Configuration
The Notebook Configuration section allows you to set metadata for this notebook's execution environment.
The environment can be broken up into three general categories, as shown in the following diagram:
- Dependencies: the JVM and Python dependencies needed by your code
- Spark Properties: Spark-specific configuration
- Kernel Configuration: other runtime configuration for the Kernel
Dependencies¶
This section provides options for configuring dependencies that should be available when the notebook is executed.
JVM dependencies¶
JVM dependencies can be specified in the familiar
Group, Artifact, Version (or GAV) notation, such
as org.http4s:http4s-core:1.0.0-M16
.
Polynote will resolve and download this dependency, as well as its transitive dependencies, using Coursier. Use the Exclusions section to exclude any pesky transitive dependencies that are causing you problems.
Use the Resolvers section to set up any custom resolvers (e.g., your company's internal resolver). Polynote supports both Maven and Ivy resolvers (the type of resolver can be selected in the dropdown).
Additionally, Polynote supports specifying a URL directly to a jar file - such as file:///home/jars/myCoolLibrary.jar
.
Supported schemas include http
and s3
(if Spark is enabled).
Warning
Note that if you specify a jar directly, Polynote will not resolve any transitive dependencies for this jar. In general, we recommend using GAV coordinates if you can.
Python dependencies¶
Similarly, Polynote allows you to specify Python dependencies using anything supported by pip
This means that you can specify pip dependencies by simply naming them, (e.g., requests
), using a version
(requests==2.25.1
), and even a requirement specifier (requests>=2.25
). You can also pass in a file URL, as long as
it's supported by pip.
You can also specify additional pip resolvers (e.g., your company's internal resolver) in the Resolvers section (select
pip
in the dropdown). Polynote just passes the resolver into pip (using
--extra-index-url
), so be sure your
repository URL works with that.
Polynote creates a virtual environment for your notebook when you specify any pip dependencies. See the python documentation for more details.
Dependency Caching¶
By default, Polynote caches JVM dependencies that are specified with URLs, as well as the virtual environment created for your notebook.

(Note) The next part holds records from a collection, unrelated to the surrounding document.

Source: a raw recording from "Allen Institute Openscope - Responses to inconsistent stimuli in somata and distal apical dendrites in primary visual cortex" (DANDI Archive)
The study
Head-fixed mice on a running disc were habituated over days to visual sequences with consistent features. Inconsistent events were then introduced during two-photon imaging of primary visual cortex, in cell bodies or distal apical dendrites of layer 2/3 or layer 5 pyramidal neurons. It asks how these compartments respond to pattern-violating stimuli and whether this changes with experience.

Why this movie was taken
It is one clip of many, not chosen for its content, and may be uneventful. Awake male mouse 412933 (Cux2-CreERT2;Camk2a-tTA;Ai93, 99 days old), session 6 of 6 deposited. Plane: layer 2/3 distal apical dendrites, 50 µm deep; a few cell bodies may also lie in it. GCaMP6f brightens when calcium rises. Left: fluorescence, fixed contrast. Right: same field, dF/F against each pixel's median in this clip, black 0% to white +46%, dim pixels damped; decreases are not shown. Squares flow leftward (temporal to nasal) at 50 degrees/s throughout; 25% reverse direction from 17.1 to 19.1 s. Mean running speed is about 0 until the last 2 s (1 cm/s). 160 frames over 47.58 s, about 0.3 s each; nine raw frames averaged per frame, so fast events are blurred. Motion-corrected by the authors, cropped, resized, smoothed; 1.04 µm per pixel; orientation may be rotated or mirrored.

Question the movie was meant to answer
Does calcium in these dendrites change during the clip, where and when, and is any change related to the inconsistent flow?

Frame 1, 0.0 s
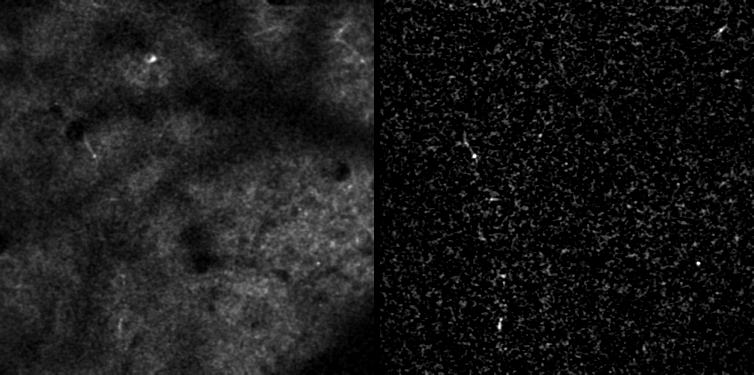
These are distal apical dendrites of layer 2/3 pyramidal neurons, imaged in layer 1 of mouse visual cortex, with GCaMP6f reporting their calcium. Their cell bodies mostly lie deeper, so each neuron appears as short, thin pieces where a branch crosses the plane, set in a haze of unresolved fine processes. Dark bands and round gaps are probably blood vessels, which lack indicator and shade the tissue below. In other work, layer 1 dendrites receive much long-range feedback, and their calcium rises through synaptic NMDA receptors, voltage-gated channels opened by local dendritic spikes, or back-propagating action potentials. The experiment asks whether flow that violates a learned pattern changes this activity; here a quarter of the squares will reverse at 17.1 s.

With consistent flow and the mouse still, activity is sparse. One dendritic segment beside a round vessel gap is above its clip median, brightest at a punctum on its end, possibly a spine or a steeply angled branch. Short segments farther along a rough line are also raised, perhaps one dendrite weaving through the plane, as are a process at a far corner and an isolated punctum. The brightest spot in raw fluorescence shows no clear rise, so its brightness is mostly baseline. The surrounding neuropil shows only noise-like speckle.

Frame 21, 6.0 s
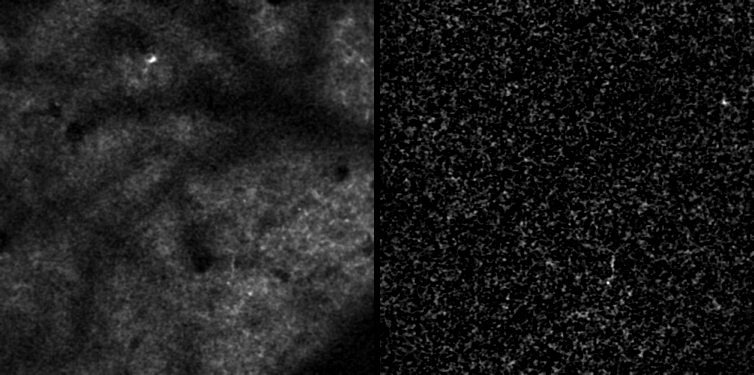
Calcium in these dendrites rises in brief, scattered events that pass from one branch to another, with no field-wide response to the consistent flow. The segment beside the vessel gap and those along the rough line drop out by 0.3 s, stand out together again at 0.9 s, and the segment beside the gap returns at 2.4–2.7 s. Joint rises at fixed sites make one dendrite or neuron likely, though they don't prove it. The fades probably reflect calcium being pumped out and buffered, plus GCaMP6f's own off-rate; its half-decay in mouse visual cortex averages about 0.14–0.35 s (PMC4177405), so a weak event can vanish between frames.

Other branches take turns: a process at the field edge at 0.9 s, a small fork near another edge at 1.2 s and weakly at 3.9–4.5 s, a dendrite hugging the small round gap in the dense neuropil at 1.5 s, and a segment roughly 30 µm long bordering the large vessel shadow at 1.8–2.1 s, gone by 2.4 s. A rise along that whole segment suggests a regenerative dendritic event or a back-propagating spike more than input to a single spine. The field was nearly silent at 5.1 s; now a short segment and a separate punctum are weakly raised. With flow constant and the mouse still, this sets the spontaneous baseline against which the reversal must be judged.

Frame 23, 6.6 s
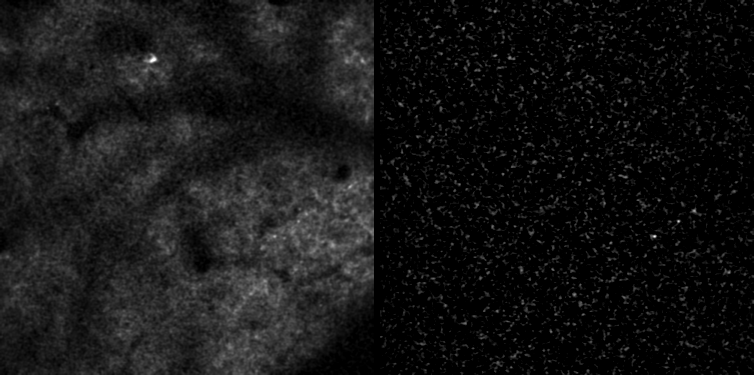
Calcium activity moves to another small set of sites while the flow and the still mouse stay unchanged, so this is still spontaneous baseline. The short segment and separate punctum that were weakly raised at 6.0 s are back in the noise by 6.3 s. By then two puncta about 30 µm apart have risen in the densely labelled neuropil, and both persist, somewhat dimmer, at 6.6 s. Rising and fading together suggests one source, perhaps a single dendrite crossing the plane at two points, or two branches of one neuron sharing a back-propagating or dendritic spike. A faint third spot at 6.6 s is barely above noise. Separate synaptic inputs to two spines remain possible.

The neuropil also dims by roughly a tenth across the field between 6.0 and 6.6 s. Vessel gaps and other fixed structures keep their shape, so a small drop in background calcium explains this better than a change of focus.

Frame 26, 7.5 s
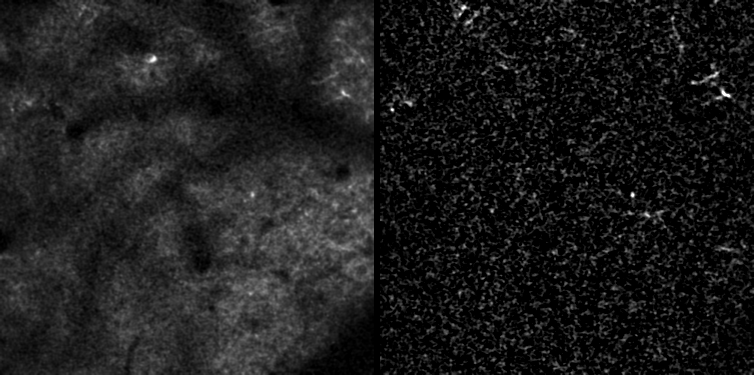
Several sets of dendrites become active in quick succession while the flow is consistent and the mouse still, each set at its own sites. At 6.9 s a branched cluster beside the elongated vessel gap, a beaded process well over 100 µm long and a short segment in the dense neuropil appear together. By 7.2 s they are gone, and a forked dendrite near the field edge, two segments about 160 µm from it at the edge of the dense neuropil, and the segment beside the round vessel gap are raised instead. The fork and the two segments also rose together at 1.2 s, so they probably belong to one neuron or share input. By 7.5 s the fork keeps its junction but has lost an arm, a neighbouring process has appeared, and a punctum and a short piece beside it stand out in the neuropil.

Such turnover is fast, but brief GCaMP6f signals can fall below noise within 0.3 s. Tissue movement is a weaker explanation: the vessel gaps and a capillary-like dark curve low in the field keep their form, and no dendrites dim as others brighten, as a shift of plane should cause. A very small shift can't be excluded.

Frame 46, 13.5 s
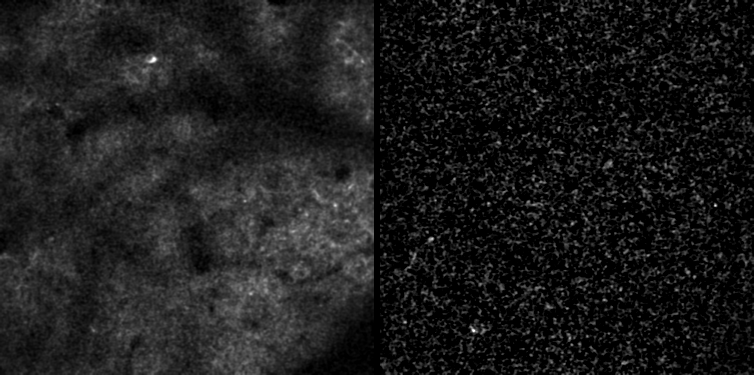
Dendritic calcium alternates between brief multi-branch events and near silence, with flow still consistent and the mouse still. The forked dendrite fades by 7.8–8.4 s, as expected from calcium clearance. At 8.1 s a row of puncta spanning roughly 100 µm on either side of the large vessel shadow is raised; pieces on the same line return faintly at 9.6 s and as two puncta at 10.5 s. These are probably spines or crossings of one process.

The clearest repeated event involves a curved process at the field edge, a wavy segment about 40 µm long in the dense neuropil and two puncta near that edge. They rise together at 9.3 s, are back in the noise by 9.9 s, and rise more strongly at 10.8 s before vanishing by 11.1 s. The pieces lie up to about 180 µm apart, so a back-propagating spike or tuft-wide event in one neuron would explain them better than input to a single branch. At 11.7 s a different, fine branched set crosses the neuropil for one frame.

The field then quietens. One punctum in the dense neuropil holds its position from 12.6 to 13.5 s while dimming, and a new pair appears on the opposite side at 13.5 s.

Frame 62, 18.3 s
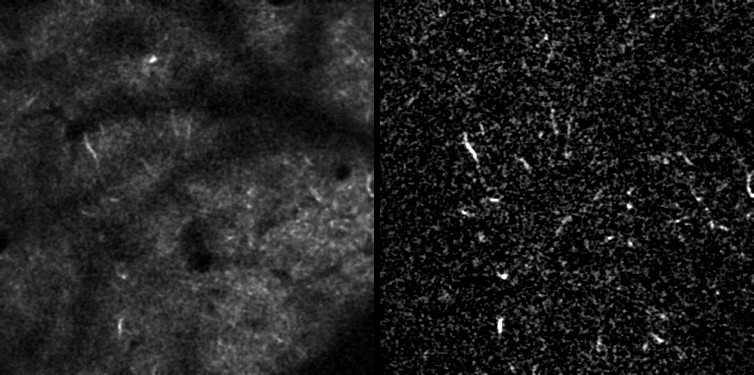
About 1.2 s into the flow reversal, many dendritic segments across the field rise together, the broadest calcium event so far. The new pair of puncta brightened at 13.8 s and faded. At 15.9 s the curved edge process and the puncta near it rose once more, and they were gone by 16.2 s, leaving near silence at 17.1 s. Activity then built during the reversal: about a dozen sites at 17.4 s, a short forked piece near the dense neuropil at 17.7 s, roughly 28 sites at 18.0 s and about 50 now. The brightest, a segment about 35 µm long, is the one beside the round vessel gap that was raised at 0.0 s, and the pieces along its rough line rise with it. Near-parallel processes below the large vessel shadow, a beaded chain in the dense neuropil and a curved process at the edge join in.

The vessel gaps and the steady bright spot are unchanged and nothing dims, so calcium entry in several neurons is much likelier than movement. The mouse is not running and its pupil barely changes (0.38 to 0.40 mm), which gives no sign of an arousal surge. Shared feedback about the violated pattern is a plausible driver, but one trial can't establish it, and smaller multi-branch events occurred without a reversal.

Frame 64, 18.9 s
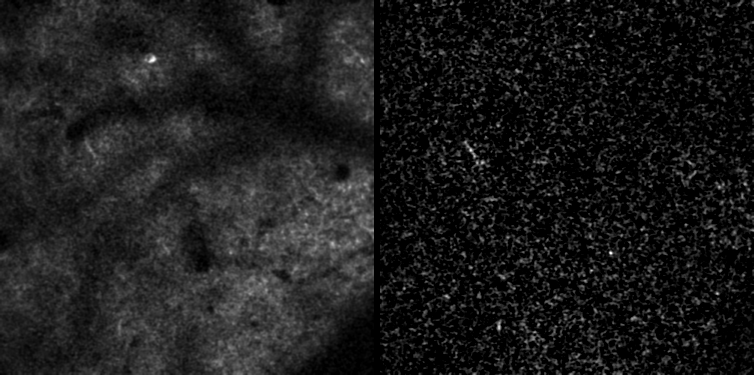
The dendrites return almost to baseline while the flow is still reversed, so whatever raised them at 18.3 s was brief rather than sustained through the inconsistent event. Branches fade at different rates. The curved edge process and many puncta in the dense neuropil are gone or much weaker by 18.6 s. The segment beside the round vessel gap and the pieces along its rough line, nearly 190 µm from end to end, stay bright at 18.6 s and then fall in parallel to about a third of their peak by 18.9 s.

That graded fade in place fits calcium extrusion plus GCaMP6f unbinding. Because these pieces also rose together at 0.0 and 0.9 s, they probably belong to one neuron whose tuft shared the event. In other work, layer 5 tuft calcium events in visual cortex are mostly shared across branches (PMC6974354); layer 2/3 neurons can differ, since back-propagating spikes evoke calcium entry in some dendrites but not their sister branches (PMC8979587). The pieces that faded sooner may belong to other neurons with weaker or earlier events. One reversal cannot establish a link to the stimulus.

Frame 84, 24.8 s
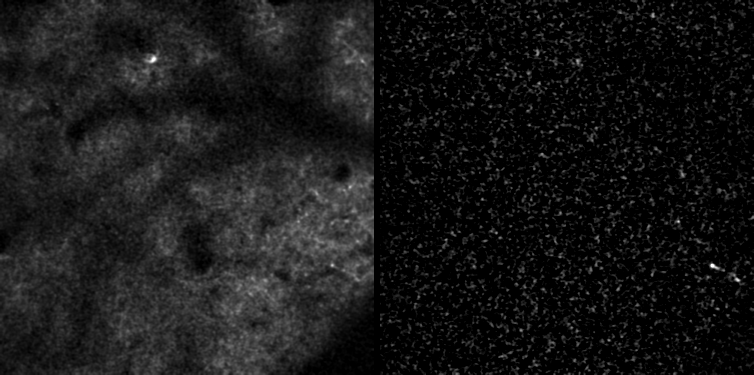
The dendrites return to scattered activity after consistent flow resumes at 19.1 s, with one further multi-branch event. At 19.5–19.8 s calcium is strongly raised along about 35 µm of a dendrite just below the large vessel shadow, the segment active at 1.8–2.1 s, together with a punctum nearly 150 µm away across the shadow. Both return weakly at 21.8 s, so this is a second activation of one neuron or of a pair sharing input. At 20.9–21.2 s the fork near the edge and the two segments about 160 µm from it rise together as they did at 7.2 s, with the curved edge process joining at 20.9 s.

Single branches follow: a far-corner process at 21.8 s, the dendrite hugging the small round gap in the dense neuropil at 22.4–22.7 s, a curved edge process at 21.8 s and again at 23.9–24.5 s, and the segment beside the round vessel gap at 24.2–24.5 s. Whole-segment rises again fit local dendritic or back-propagating spikes. The diffuse neuropil signal is brightest so far at 20.3–20.6 s and falls by about a tenth by 21.2 s. Now only two puncta about 30 µm apart stand out, fading from 24.5 s, probably on one thin process. Events this strong after the reversal weaken a specific link to inconsistent flow, although a delayed response remains possible.

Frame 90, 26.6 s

You can choose to manually bust the cache by unfolding the Advanced Options pane for your dependency by clicking on the
...
button next to it.
Changing the cache option affects different types of dependencies differently.
- JVM Dependencies
- URL-based dependencies are affected by this setting. If using the cache, Polynote uses the cached file (if present) instead of downloading it again. Conversely, if the cache is disabled for this dependency then Polynote will download the jar anew each time.
- GAV notation dependencies are unaffected by this change (Coursier caches these dependencies itself and we don't expose any way to change that for now)
- Python Dependencies
- Python dependencies are affected by this setting. Since they share a virtual environment for this notebook, bypassing the cache for any Python dependency will bust the cache for all Python dependencies, since this is implmemented as a simple deletion and recreation of the virtual environment.
Feedback requested
If these restrictions are inconvenient for you, please let us know and we can look into improving this feature.
Spark¶
There are two complementary ways to specify Spark properties.
Spark Templates
are sets of related configuration that can be defined in the Server ConfigurationSpark Properties
are key-value pairs that Polynote will insert into the Spark configuration.
For more details on using Spark with Polynote, check out the Spark documentation
Kernel¶
The Kernel configuration contains some miscellaneous configuration that affect the runtime environment of the Kernel.
First, the Scala version can be set (independently of the version running on the server). Currently, only 2.11 and 2.12 are supported (since those are the versions supported by Spark).
Warning
The Scala version you select must match that of your Spark installation. If you're unsure what that is, just leave
it as Default
and Polynote will take care of it for you!
In the second section, you can also add Environment Variables that will be made available to the Kernel process.
Finally, in the last section you can add any additional JVM Arguments that Polynote will set when it launches the Kernel process.